28Le profil des brittophones a considérablement changé au cours du dernier siècle. Aujourd’hui, peu nombreux sont les anciens qui disent savoir lire leur langue, contrairement aux jeunes qui ont eu la chance d’être scolarisés en breton (TMO Régions - Région Bretagne, 2018 : 44). Beaucoup de ces jeunes devront passer une partie leur existence en ville. En 2012, plus de la moitié des jeunes adultes issus du lycée Diwan habitaient Brest, Rennes ou Nantes (Office public de la langue bretonne, 2013 : 10), mais que lisent-ils ?

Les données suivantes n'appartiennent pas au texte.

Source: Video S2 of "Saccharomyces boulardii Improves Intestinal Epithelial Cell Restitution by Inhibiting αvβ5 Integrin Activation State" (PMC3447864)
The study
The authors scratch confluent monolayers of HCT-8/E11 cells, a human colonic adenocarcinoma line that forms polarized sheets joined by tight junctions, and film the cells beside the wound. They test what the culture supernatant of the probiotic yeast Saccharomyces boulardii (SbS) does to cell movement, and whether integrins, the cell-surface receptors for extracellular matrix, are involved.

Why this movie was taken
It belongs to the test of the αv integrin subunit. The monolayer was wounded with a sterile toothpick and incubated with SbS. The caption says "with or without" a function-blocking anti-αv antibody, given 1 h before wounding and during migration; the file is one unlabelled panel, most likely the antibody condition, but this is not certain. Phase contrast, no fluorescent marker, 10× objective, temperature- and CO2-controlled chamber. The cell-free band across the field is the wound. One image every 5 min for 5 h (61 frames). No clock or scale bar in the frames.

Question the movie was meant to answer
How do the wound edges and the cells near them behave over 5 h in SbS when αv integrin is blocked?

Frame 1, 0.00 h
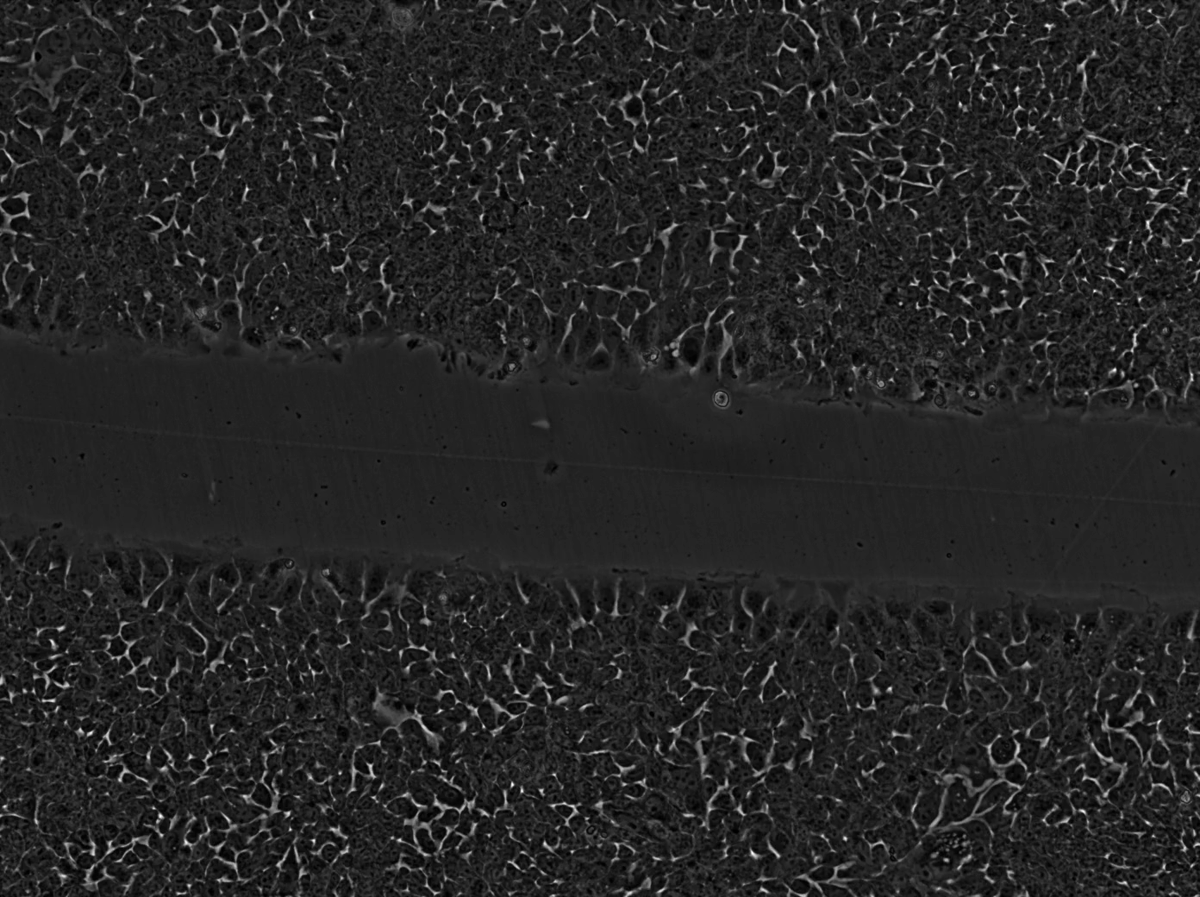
Two HCT-8/E11 epithelial sheets face each other across a strip that the toothpick has just cleared of cells. In an intact sheet, tight and adherens junctions hold neighbours together while integrins anchor their bases to matrix. Wounding gives edge cells a free side. In other epithelia, Rac-driven actin polymerization then pushes out lamellipodia, new integrin adhesions give them grip, and junctions transmit the pull to followers, so the sheet advances as a unit. αv integrins, paired with various β subunits, bind matrix proteins such as vitronectin and fibronectin. If SbS-driven movement needs that grip, the antibody should slow or stall the edges; if other integrins, such as β1 partners of α2 or α5, suffice, the gap should still narrow.

At this point the wound is fully open, its bed bare apart from specks and scratch marks. Behind it the cells are tightly packed, with phase-bright borders outlining many of them. The edges are fairly straight, without leader-cell fingers. A thin, flat rim fronts much of the lower edge, and cells behind it are stretched toward the gap, so spreading has probably begun already. Rounded, refractile cells along the upper edge are probably injured by the scratch. Whether the sheets migrate cannot be judged from one frame.

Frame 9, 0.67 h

29Ceux qui n’ont pas le goût du sordide ou des tableaux misérabilistes trouveront peutêtre leur bonheur dans l’évocation d’une autre citadinité : les aventures rocambolesques d’un fringant médecin brestois (Oillo, 1996), les amours assassines d’un enseignant rennais (Denez, 2008 : 49-58) ou les autofictions d’un universitaire de Wellesley College (Ar C’halan, 2009)...
30Il n’empêche, cette topophobie multiséculaire sourd parfois dans des textes contemporains. Si elle fut un temps anachronique, elle rencontre aujourd’hui les préoccupations des néoruraux et continue d’infuser un esprit de scepticisme, voire de résistance à la course folle de l’urbanisme. Décomplexées, les lettres bretonnes n’en sont pas pour autant déterritorialisées.